By Richard Jeffreys
The field of immune-based therapies (IBT) offers hope that researchers can develop strategies allowing people with HIV to delay or interrupt antiretroviral therapy, ideally reducing drug resistance problems and side effects due to HAART (highly active antiretroviral therapy). In theory, immune-based therapies could offset the damage to the immune system done by HIV, improve the quality and strength of the immune response, or help the immune system control HIV without antiretrovirals. Yet while we have nearly 20 antiretroviral drugs that attack HIV replication, we have no approved therapies directed at the immune system.
Despite the potential for changing HIV treatment, only one immune-based therapy, interleukin-2, is currently in phase III trials—and the results from these SILCAAT and ESPRIT trials won’t be available for years. Therapeutic vaccines, designed to improve the immune system’s ability to control HIV in people who are chronically infected, are still in the early stages of development (with the exception of the Phoenix-like tenacity of Remune). The therapeutic vaccines furthest along are being researched in small studies designed to determine safety and measure changes in the immune response to HIV.

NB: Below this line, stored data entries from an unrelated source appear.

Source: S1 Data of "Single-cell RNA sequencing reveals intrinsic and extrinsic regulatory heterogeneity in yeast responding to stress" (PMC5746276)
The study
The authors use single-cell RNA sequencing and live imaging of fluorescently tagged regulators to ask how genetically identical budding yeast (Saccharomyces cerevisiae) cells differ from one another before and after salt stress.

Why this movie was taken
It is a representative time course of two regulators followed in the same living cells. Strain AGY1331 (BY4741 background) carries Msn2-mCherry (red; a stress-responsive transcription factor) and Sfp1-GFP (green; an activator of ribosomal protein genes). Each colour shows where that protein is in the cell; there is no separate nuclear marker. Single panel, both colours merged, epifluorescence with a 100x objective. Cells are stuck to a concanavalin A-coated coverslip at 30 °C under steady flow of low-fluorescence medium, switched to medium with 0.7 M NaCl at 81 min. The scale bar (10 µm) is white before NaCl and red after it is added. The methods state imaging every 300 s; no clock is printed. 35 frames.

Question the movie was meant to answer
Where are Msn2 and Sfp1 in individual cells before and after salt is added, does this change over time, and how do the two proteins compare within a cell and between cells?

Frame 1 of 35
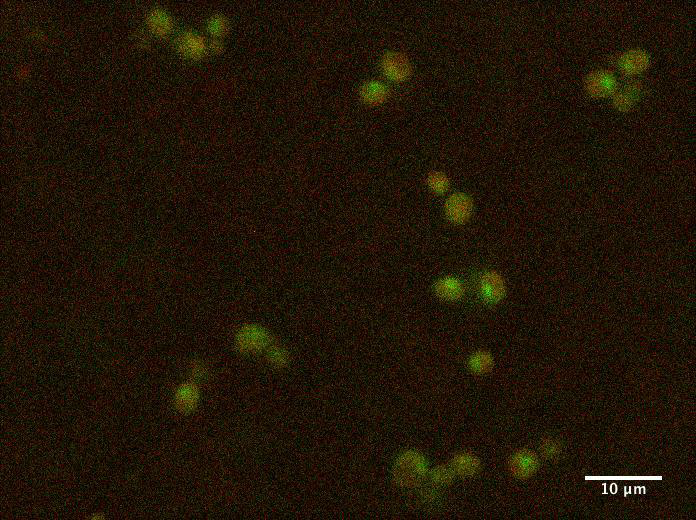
These budding yeast are growing without added salt, and the two regulators already occupy different places. In several cells Sfp1-GFP is concentrated in one compact patch, probably the nucleus, although no nuclear marker confirms this. Msn2-mCherry is spread faintly through the cell body with no clear focus. It looks weaker over the Sfp1 patch in a few cells, including the right-hand cell of the central pair, but is about level there in others, so Msn2 is not concentrated in the probable nucleus; light from above and below the nucleus would hide a modest exclusion.

From other work, TORC1 and PKA signalling in well-fed cells keeps Sfp1 in the nucleus (PMC9658999), where it promotes ribosomal protein and ribosome biogenesis genes. PKA phosphorylation meanwhile keeps Msn2 out. Osmotic stress draws water from the cell, activates the Hog1 pathway and shifts this balance: Msn2 is dephosphorylated, enters the nucleus and induces defence genes, while Sfp1 tends to leave. Both can move within minutes because existing protein is relocated. The salt step will test whether these shifts are coupled within each cell.

Cells already differ. Both members of one neighbouring pair have strong Sfp1 patches, whereas the nearby large cell and its smaller partner show both proteins almost evenly mixed. That could reflect real differences in Sfp1 activity or expression, or a nucleus outside the focal plane; one noisy frame cannot decide. Small cells touching larger ones are probably buds or recent daughters, consistent with growth.

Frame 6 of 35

At this year’s Retrovirus conference, results from a small German study of an HIV-nef based vaccine as well as results from two French ALVAC based vaccine studies failed to generate much enthusiasm.
Other European researchers looked at using mycophenolate mofetil (MMF), an immunosuppressant used to prevent organ rejection in kidney, liver, and heart transplants, to see if it might indirectly prevent HIV replication potentially reduce the viral reservoir of HIV-infected cells by inhibiting the proliferation of CD4 cells (similar to the proposed mechanism of action for hydroxyurea). Results from these studies were mixed and inconclusive. Interestingly, the AIDS Clinical Trials Group in the U.S. is currently studying MMF in combination with DAPD (amdoxovir), an experimental nucleoside analogue, in treatment-experienced patients.